Melvin Ferd the Third is the nerd who finds himself transformed into a gloopy, hunky superhero after he takes a bath in a barrel of glowing ooze. It gives him the guts to take on Tromaville’s dastardly, solution-happy Mayor, and the (ahem) tackle to tackle man-eating, blind librarian Sarah. From there to absurdity, it’s a classic love story painted in radioactive neons, with a booming score that swipes snatches of gospel and country to augment its power-ballad base.

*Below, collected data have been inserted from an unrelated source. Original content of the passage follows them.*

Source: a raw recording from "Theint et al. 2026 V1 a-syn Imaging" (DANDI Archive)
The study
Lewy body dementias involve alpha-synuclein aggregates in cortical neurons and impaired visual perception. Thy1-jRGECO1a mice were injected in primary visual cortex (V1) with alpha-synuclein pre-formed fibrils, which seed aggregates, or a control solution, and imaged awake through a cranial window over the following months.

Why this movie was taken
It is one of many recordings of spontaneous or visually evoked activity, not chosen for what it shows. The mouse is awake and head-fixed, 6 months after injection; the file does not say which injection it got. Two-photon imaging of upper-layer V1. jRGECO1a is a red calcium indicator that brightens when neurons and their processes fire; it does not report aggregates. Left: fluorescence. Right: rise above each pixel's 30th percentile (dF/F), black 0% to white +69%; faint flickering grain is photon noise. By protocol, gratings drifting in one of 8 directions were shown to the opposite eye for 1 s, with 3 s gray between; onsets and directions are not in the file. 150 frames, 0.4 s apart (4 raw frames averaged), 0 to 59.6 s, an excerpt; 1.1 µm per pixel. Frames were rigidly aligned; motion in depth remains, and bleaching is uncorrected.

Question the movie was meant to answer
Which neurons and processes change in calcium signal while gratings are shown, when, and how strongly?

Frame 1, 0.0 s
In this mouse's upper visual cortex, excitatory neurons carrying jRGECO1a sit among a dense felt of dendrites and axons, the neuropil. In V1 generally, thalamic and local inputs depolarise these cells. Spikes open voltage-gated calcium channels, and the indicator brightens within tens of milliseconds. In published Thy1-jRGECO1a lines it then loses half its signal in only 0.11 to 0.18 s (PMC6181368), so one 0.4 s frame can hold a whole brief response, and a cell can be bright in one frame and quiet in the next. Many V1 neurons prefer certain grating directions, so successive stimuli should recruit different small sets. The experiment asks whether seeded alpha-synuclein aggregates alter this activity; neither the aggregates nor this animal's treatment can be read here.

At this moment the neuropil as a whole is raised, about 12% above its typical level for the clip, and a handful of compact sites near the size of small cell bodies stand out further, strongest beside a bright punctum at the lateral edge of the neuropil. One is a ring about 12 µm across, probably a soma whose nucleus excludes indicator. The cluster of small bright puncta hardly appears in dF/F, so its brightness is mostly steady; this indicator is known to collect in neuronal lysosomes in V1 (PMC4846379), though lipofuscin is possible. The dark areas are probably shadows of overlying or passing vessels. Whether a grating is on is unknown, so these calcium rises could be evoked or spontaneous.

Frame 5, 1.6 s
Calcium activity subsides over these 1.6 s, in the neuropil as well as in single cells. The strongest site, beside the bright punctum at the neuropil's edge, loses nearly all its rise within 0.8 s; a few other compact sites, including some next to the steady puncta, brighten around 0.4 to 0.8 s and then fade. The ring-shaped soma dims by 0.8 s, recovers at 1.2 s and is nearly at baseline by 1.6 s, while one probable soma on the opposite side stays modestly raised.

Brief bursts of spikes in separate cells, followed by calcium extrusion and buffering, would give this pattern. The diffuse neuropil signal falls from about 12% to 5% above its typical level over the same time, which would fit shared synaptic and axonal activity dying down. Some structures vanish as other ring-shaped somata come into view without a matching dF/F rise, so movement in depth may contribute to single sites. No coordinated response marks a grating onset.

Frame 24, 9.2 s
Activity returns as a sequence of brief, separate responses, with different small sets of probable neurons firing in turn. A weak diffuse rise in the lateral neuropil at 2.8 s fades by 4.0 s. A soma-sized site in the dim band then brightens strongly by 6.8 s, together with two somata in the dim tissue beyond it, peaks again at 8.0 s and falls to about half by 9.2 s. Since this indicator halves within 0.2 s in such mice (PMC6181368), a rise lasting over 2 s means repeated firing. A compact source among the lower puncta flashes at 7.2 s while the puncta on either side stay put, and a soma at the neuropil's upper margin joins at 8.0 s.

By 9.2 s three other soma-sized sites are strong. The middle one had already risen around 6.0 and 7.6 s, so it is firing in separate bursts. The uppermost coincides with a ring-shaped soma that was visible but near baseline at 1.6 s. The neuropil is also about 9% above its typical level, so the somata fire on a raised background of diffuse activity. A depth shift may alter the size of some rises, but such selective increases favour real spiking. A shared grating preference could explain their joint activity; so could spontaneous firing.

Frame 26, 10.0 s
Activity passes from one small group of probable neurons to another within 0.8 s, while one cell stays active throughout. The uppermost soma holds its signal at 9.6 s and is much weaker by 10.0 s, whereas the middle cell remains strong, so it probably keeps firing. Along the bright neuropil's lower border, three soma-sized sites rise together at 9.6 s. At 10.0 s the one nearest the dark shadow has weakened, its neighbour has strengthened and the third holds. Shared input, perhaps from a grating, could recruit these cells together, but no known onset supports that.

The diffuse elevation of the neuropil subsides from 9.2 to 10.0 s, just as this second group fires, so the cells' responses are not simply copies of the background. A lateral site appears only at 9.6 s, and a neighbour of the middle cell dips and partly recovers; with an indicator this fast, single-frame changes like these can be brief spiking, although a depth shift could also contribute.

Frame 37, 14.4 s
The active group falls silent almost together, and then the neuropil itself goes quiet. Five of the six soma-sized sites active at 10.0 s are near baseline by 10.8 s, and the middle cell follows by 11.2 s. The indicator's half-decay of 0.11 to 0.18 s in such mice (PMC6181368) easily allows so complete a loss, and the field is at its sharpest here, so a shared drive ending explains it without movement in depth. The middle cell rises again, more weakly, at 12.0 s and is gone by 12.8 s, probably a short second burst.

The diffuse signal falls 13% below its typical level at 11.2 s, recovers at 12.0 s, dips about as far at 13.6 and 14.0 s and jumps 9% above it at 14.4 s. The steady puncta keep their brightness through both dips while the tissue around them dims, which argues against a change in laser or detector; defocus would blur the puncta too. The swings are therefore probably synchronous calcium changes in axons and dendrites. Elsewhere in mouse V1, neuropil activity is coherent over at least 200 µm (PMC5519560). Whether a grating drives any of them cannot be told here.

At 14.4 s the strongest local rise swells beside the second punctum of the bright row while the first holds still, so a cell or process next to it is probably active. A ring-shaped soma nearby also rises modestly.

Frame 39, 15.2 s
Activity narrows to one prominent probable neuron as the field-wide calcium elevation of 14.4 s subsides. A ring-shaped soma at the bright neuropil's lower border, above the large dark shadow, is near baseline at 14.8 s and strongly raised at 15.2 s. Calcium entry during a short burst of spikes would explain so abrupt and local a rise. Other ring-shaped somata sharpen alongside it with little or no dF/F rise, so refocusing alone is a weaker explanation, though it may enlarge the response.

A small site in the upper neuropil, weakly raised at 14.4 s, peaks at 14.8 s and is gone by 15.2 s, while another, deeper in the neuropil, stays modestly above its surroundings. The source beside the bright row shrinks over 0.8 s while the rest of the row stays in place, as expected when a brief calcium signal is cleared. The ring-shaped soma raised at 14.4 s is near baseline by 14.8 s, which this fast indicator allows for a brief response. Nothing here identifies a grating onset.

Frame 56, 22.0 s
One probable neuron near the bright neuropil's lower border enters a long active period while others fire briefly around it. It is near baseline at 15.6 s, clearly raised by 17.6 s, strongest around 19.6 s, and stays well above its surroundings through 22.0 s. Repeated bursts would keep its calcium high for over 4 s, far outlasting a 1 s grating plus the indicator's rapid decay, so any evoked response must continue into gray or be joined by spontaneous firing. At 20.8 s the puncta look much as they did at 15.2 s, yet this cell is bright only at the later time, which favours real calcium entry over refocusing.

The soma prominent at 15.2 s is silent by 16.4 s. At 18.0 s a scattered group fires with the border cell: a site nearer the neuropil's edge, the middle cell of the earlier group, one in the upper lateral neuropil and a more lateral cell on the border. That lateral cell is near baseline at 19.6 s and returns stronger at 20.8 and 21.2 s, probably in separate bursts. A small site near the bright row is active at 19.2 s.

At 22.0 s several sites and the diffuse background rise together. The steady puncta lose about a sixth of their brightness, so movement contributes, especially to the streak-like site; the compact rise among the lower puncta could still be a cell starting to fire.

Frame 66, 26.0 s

Aria Entertainment meld its typically sky-high production values with the team behind last year’s stunning ‘Shock Treatment’ stage premiere, giving director Benji Sperring and musical director Alex Beetschen a spectacular playground of a production to run riot in. Design from Mike Lees is a pure B-movie joy, capturing the joyously shaky production values of Toxie creators Troma Inc, and the tiny cast of five have a visible blast filling out the bulging population of Tromaville, New Jersey.

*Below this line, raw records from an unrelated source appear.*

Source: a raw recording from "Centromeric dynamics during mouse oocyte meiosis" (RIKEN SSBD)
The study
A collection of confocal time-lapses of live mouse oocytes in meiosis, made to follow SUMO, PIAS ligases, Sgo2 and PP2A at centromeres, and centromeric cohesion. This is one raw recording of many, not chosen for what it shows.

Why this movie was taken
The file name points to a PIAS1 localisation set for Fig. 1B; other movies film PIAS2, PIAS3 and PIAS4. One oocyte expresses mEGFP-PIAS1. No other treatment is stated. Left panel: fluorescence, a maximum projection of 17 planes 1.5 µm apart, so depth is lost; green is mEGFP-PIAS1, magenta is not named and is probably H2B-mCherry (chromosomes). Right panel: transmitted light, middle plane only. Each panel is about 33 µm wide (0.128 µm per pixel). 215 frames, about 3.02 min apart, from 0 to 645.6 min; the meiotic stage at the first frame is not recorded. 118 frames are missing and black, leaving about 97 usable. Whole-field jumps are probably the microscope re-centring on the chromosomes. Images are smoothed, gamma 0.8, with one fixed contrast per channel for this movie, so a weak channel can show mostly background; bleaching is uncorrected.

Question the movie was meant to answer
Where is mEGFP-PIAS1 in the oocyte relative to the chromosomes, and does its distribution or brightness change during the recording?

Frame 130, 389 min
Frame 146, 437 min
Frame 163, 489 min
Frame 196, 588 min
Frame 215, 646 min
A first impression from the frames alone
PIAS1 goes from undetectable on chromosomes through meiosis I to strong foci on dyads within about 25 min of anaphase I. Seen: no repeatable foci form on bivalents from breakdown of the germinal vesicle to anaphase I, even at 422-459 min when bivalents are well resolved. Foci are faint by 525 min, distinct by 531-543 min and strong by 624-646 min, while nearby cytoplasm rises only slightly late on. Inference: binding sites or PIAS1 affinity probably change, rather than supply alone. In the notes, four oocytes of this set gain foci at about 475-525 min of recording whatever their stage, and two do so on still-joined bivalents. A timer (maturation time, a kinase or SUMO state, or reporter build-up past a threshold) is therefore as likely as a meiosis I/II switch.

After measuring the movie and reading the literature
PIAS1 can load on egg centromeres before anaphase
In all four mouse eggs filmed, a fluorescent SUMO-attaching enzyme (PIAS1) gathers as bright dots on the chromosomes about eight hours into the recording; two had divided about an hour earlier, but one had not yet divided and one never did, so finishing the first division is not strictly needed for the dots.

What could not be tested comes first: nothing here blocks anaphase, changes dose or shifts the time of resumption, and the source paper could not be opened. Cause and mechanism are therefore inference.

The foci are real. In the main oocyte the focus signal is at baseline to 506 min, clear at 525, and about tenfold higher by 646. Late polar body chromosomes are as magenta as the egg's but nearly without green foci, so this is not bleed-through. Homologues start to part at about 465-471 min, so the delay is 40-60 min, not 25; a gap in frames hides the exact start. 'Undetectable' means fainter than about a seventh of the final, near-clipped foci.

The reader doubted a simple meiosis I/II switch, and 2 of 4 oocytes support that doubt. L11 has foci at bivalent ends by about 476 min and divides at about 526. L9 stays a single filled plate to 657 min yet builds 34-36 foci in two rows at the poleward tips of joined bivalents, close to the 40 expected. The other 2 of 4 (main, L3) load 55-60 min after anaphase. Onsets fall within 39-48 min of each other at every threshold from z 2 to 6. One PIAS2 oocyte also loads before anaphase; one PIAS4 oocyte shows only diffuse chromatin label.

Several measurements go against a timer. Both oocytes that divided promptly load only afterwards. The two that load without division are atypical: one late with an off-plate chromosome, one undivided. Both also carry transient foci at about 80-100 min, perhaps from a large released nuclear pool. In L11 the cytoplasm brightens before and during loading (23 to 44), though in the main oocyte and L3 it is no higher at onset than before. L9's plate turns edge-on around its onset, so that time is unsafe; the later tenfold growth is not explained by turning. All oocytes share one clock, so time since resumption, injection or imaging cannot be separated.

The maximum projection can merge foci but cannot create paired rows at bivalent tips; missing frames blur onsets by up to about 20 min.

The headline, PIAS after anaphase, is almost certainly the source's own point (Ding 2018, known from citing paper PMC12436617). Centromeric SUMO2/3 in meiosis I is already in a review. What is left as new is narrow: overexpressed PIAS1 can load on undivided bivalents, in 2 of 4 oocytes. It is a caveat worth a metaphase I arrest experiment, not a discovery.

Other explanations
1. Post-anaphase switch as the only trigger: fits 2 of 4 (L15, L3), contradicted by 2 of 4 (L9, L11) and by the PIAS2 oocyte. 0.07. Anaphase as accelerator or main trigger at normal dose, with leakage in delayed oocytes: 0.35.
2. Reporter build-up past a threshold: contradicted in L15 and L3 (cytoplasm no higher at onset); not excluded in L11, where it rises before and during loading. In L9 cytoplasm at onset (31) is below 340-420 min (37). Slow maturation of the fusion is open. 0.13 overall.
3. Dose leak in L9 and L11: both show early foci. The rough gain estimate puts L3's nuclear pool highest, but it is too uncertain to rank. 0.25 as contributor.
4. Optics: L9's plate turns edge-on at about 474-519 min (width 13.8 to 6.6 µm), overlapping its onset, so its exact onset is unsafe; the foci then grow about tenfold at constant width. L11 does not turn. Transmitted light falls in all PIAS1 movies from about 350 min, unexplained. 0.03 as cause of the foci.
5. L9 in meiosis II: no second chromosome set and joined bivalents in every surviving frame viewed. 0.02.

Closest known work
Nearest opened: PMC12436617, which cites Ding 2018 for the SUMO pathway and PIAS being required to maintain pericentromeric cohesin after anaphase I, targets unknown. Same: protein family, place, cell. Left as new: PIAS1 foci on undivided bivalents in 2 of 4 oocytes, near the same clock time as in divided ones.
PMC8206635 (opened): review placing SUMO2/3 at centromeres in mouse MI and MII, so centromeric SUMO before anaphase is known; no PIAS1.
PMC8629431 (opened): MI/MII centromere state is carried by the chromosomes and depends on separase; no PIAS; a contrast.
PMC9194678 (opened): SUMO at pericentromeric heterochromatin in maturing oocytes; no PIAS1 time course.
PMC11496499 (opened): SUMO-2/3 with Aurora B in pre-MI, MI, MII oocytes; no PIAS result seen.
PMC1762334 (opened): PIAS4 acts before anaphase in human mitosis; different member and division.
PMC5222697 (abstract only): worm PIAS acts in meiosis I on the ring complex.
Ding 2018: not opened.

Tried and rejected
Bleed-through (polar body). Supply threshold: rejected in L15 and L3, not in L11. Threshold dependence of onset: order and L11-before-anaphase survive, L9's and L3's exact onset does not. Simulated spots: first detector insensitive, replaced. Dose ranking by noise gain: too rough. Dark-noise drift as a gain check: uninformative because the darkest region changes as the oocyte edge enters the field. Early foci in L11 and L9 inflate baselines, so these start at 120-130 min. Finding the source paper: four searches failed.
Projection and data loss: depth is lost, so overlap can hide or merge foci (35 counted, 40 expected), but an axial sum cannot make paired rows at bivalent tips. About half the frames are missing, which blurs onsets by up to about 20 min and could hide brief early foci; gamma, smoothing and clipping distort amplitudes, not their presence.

Despite the pleasingly right-on message, there are sticky points, with a few too many gags reliant on the ‘hilarious’ potential of a blind character bumping into things, yucks that feel uncomfortably exposed outside of the more pointedly extreme universe of Kaufman’s films. But this is a show with its mutant heart in the right place, a nuclear meltdown of arse-kicking choruses and eco-savvy bodily dismemberment.
This review is from 2016. 'The Toxic Avenger' will have a run at the Arts Theatre in Autumn 2017.